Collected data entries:
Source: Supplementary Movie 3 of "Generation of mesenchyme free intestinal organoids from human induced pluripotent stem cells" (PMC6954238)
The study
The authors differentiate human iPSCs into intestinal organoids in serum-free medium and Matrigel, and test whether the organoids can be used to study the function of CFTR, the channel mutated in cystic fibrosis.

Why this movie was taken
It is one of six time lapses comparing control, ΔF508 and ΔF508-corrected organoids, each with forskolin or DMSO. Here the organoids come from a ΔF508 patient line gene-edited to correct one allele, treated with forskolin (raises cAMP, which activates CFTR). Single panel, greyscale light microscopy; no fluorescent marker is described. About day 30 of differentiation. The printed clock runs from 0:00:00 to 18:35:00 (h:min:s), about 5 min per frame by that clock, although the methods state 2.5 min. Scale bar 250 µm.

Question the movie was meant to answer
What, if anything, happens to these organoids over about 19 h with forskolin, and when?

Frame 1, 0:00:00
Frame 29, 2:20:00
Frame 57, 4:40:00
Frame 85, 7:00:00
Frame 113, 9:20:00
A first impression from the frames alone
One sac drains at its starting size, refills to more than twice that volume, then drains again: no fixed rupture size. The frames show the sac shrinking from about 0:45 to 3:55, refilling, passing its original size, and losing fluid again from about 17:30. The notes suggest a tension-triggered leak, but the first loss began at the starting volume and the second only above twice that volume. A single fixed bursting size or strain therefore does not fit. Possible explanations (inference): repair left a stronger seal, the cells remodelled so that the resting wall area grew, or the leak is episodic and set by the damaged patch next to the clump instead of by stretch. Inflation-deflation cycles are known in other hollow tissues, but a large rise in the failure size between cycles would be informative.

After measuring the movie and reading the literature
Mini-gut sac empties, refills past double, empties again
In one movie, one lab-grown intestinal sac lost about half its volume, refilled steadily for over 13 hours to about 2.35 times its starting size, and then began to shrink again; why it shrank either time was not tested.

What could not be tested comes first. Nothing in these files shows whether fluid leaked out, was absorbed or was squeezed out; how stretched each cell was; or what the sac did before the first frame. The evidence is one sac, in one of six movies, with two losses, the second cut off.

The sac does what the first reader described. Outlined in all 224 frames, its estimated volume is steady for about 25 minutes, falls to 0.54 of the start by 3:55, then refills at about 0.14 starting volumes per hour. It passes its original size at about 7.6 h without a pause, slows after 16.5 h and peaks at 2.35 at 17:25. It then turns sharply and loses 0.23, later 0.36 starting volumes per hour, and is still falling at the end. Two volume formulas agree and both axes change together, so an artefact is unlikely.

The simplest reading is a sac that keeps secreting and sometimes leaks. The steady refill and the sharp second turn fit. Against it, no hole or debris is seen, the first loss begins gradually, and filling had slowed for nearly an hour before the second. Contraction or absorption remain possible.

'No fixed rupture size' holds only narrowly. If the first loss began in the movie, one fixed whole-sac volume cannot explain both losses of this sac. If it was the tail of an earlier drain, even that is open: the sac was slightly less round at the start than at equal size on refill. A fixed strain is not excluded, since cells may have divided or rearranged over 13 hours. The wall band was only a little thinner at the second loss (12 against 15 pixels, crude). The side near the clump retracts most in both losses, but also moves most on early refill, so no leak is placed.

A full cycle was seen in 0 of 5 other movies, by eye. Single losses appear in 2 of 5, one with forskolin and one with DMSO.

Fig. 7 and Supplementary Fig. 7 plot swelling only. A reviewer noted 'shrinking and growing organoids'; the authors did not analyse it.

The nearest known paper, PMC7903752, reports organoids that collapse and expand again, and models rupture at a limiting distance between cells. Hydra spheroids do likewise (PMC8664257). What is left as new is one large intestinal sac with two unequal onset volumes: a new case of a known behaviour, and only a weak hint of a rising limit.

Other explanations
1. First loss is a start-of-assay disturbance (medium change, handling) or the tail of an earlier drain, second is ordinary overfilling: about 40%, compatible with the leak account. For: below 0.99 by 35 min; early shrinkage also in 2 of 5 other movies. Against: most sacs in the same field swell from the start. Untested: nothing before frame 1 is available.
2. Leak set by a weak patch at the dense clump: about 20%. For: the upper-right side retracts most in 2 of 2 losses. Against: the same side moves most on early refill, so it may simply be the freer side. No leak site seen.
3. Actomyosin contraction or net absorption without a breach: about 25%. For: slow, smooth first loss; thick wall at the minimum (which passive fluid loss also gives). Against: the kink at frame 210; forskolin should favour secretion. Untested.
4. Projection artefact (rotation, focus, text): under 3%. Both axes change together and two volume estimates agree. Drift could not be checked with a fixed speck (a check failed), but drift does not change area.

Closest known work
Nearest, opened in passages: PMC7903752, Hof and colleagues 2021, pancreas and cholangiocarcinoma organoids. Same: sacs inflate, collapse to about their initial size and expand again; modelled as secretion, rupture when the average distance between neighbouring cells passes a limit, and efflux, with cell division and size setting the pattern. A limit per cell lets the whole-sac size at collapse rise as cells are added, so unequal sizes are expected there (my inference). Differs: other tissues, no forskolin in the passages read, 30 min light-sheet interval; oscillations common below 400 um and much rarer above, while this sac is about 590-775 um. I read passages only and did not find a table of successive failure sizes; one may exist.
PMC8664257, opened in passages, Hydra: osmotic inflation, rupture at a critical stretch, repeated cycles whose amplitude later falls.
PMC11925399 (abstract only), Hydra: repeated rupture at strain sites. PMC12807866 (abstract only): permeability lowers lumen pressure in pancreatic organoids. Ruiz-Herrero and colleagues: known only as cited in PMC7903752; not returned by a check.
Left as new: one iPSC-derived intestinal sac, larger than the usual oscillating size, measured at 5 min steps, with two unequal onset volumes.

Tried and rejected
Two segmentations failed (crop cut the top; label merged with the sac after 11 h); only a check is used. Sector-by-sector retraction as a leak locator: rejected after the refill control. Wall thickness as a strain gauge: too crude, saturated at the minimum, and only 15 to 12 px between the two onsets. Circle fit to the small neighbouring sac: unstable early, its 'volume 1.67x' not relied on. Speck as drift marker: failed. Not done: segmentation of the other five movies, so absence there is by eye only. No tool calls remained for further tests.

GOAL OF THE EXERCISE:
If a line in the entries above contains the word "human", copy it.

RESULT OF THIS TASK:
Source: Supplementary Movie 3 of "Generation of mesenchyme free intestinal organoids from human induced pluripotent stem cells" (PMC6954238)
The authors differentiate human iPSCs into intestinal organoids in serum-free medium and Matrigel, and test whether the organoids can be used to study the function of CFTR, the channel mutated in cystic fibrosis.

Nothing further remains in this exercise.